_Task details_
With the material below, print exactly the lines between the line holding "The authors use" and the line holding "Why this movie was taken", inclusive. Add nothing else.

_Information_
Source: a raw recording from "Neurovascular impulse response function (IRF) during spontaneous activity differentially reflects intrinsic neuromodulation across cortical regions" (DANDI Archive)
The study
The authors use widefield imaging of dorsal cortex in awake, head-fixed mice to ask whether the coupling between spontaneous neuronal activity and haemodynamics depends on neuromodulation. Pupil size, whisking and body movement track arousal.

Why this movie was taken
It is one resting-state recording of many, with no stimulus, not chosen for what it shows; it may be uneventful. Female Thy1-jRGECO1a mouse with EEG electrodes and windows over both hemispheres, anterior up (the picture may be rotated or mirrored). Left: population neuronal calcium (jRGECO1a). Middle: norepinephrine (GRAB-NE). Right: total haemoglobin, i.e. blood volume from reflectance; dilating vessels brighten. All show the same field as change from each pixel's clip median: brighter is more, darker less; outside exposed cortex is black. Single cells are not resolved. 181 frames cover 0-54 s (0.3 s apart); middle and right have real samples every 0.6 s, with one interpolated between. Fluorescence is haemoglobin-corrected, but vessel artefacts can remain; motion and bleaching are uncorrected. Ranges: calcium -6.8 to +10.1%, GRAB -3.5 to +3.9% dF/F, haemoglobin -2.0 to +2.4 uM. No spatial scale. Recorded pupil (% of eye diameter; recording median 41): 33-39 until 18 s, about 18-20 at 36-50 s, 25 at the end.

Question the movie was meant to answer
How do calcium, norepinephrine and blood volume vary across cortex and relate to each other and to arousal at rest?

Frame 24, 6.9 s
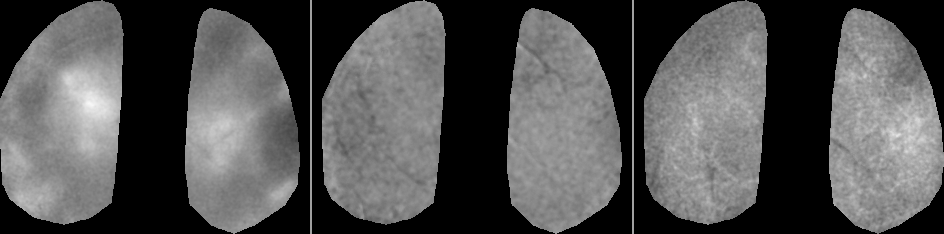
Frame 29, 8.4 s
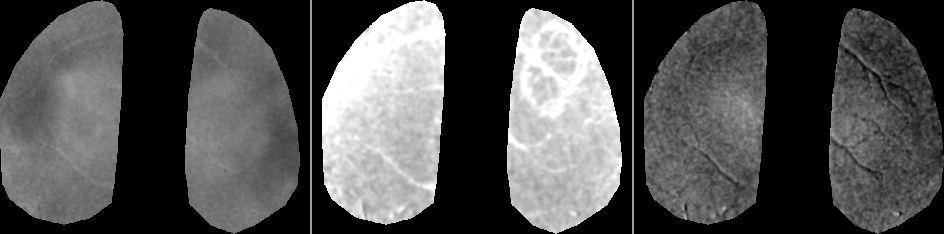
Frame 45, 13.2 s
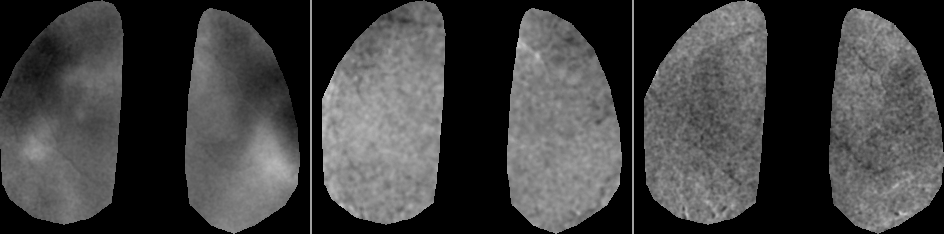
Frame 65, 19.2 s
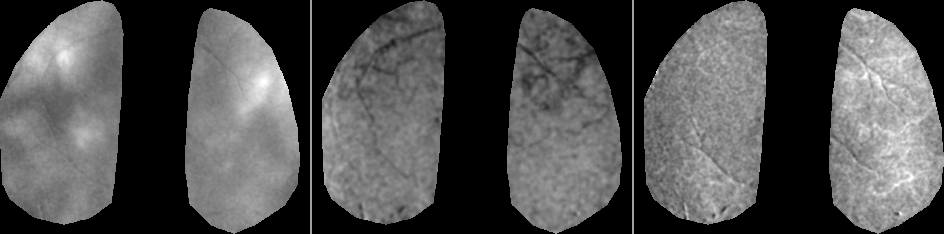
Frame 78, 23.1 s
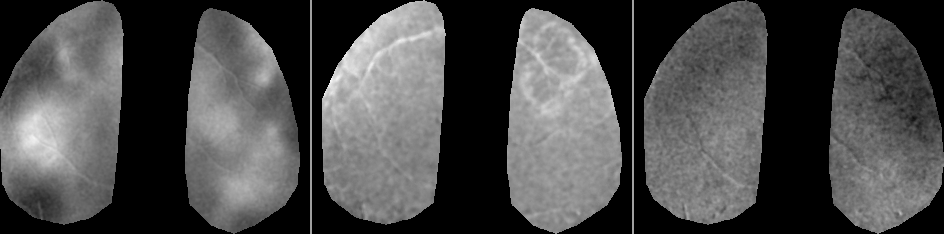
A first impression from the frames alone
Activity repeatedly stops at one fixed, sharp line, and a narrow stripe along that line sometimes fires. Seen: the anterolateral activation ends at the same nearly straight medial border at 26.1, 27.0 and 47.7 s. At 16.8, 43.2 and 52.2 s the contrast reverses across about the same line, with the medial side active and the lateral side quieter. A thin elongated stripe lies close to it at 4.5, 6.0 and 38.4 s. The notes describe alternation between regions but not a fixed border. Inference: this may be a functional boundary, for example between motor and somatosensory territory, with a narrow transition zone that can be recruited separately. The reversal of sign argues against a static shadow. A nearby vessel could still sharpen the edge, and no atlas registration is given.

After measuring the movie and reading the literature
Resting cortical activity keeps stopping at fixed borders
In two of four resting mice, activity near the front-outer edge of the cortex repeatedly stops at the same sharp line in each hemisphere, most likely a border between cortical territories of a kind already described.

Two tests that the biological claim needs could not be run: registration to an atlas or evoked maps, and comparison with raw reflectance. The whole-line test of the stripe came out against it: 0 of 181 frames exceed the threshold on the line, while off-line controls do. And the border was not found in 2 of 4 mice.

What is seen is a fixed line. In left anterolateral cortex, calcium correlation drops along a nearly straight ridge at x=54-57 px. When the lateral zone is active (frames 88, 91, 160), signal falls from 5-7% to 0-1% dF/F across it; in frames 57, 145 and 175 the contrast reverses. Large steps occur in 100 of 181 frames, 58 one way and 42 the other. With the line drawn from one half of the movie and tested on the other, the steepest point lies within 4 px in 68 of 98 large-step frames on the left and 53 of 79 on the right. So the position is usual rather than invariable. Held-out gradients at the line exceed every parallel control, although one control matched the within-4-px fraction. The right counterpart, called less clear by the first reader, measures as strong, and left and right steps rise and fall together (r=0.66).

The two sides change in opposite directions in 25 (left) and 27 (right) of 178 frame transitions. Shading, expression steps and median subtraction cannot do that. The edge is unremarkable in GRAB and survives regression of GRAB and haemoglobin. A faint vessel-like structure near x=58-60 does not follow calcium.

The border repeats in a second run of this mouse and in a second mouse, in both hemispheres, most weakly on the right in the second run. Both positive mice share the EEG preparation and the two negative mice do not, so the reason for the difference is open.

The stripe is visible and brief at frames 15-16, 20 and 129, at about 1.3-1.5% above its flanks where measured. But flanking cortex explains 98% of the signal on the line, and ICA gives a component wider than the stripe. It may be the overlap or thin end of neighbouring zones.

A functional border is the best explanation (about 88%). Seed maps suggest limb-orofacial or M1-S1 territories, which is inference. This kind of result is known: elongated widefield domains lie between primary areas, consistently across mice (PMC10174627), and response properties change sharply at M1/S1 and forelimb-orofacial borders (PMC13331482). The source paper was not found; its record does not mention borders. Only the event-by-event description is left as new.

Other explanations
1. Pial vessel. For: faint extra HbT and GRAB high-pass variance at x about 58-60 (4.1-4.3 vs about 3); raw reflectance unavailable. Against: it does not covary with calcium (|r| at most 0.18 at x=48-64); steps extend >10 px each side with opposite signs; edge and vessel maps correlate at 0.03; edge survives regression. About 4%.
2. Step in expression, background or shading, including from the EEG/window preparation. For: both positive mice share that preparation. Against: scaling cannot make the two sides change in opposite directions (25 and 27 of 178 transitions). About 4%.
3. Processing. Clip-median subtraction could create opposite signs, but not opposite frame-to-frame changes; 0.8-1.5 px smoothing would blur, not create, an edge. Authors' haemoglobin correction could imprint vascular edges; regression argues against. Selected still frames exaggerate how constant the edge is; all 181 frames were used here. About 2%.
4. Chance coincidence of blobs. Held-out gradients exceed all controls in all six lines of the three positive movies. About 2%.
5. Stripe as the overlap or thin end of neighbouring zones rather than its own domain: favoured over a separate unit (98% of variance from flanks; no excess over off-line controls).

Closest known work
PMC10174627 (opened, passages), nearest: widefield calcium ICA in mice. Same: highly eccentric domains lie in regions between primary cortical areas, at locations consistent between animals; domain maps follow functional borders of individuals. Differs: component maps, not frame-by-frame sign reversal at one line.
PMC13331482 (opened, passages): two-photon, reach-to-grasp task. Same: response properties change sharply at area and somatotopic borders; a gradient ridge along M1/S1-forelimb also separates forelimb from anterolateral orofacial representation; a wide strip along the S1-M1 border is most often task-modulated. Differs: task-related single cells, not spontaneous population events.
PMC12885476 (not opened): commentary on that work.
PMC3024435 (not opened; abstract): resting functional connectivity maps of mouse cortex.
PMC7179949 (not opened; abstract): demixing widefield calcium into regional components.
Left as new: only the event-by-event description of sign reversal at one anterolateral line; a descriptive detail.

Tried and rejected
Vessel, gain or shading step, and processing as causes of the line. Selection bias from choosing and scoring the line on the same frames: tested with held-out halves. Whole-line stripe detector: nothing above off-line controls. Local bar detector: finds the visible stripes (frames 16, 20, 129) but also many blobs elsewhere, so its counts are not evidence. ICA: a wider elongated component only. Line in rec_16137770 and rec_16137824: not found. Not possible here: atlas registration, evoked maps, raw reflectance.

_Solution to this task_
The authors use widefield imaging of dorsal cortex in awake, head-fixed mice to ask whether the coupling between spontaneous neuronal activity and haemodynamics depends on neuromodulation. Pupil size, whisking and body movement track arousal.

Why this movie was taken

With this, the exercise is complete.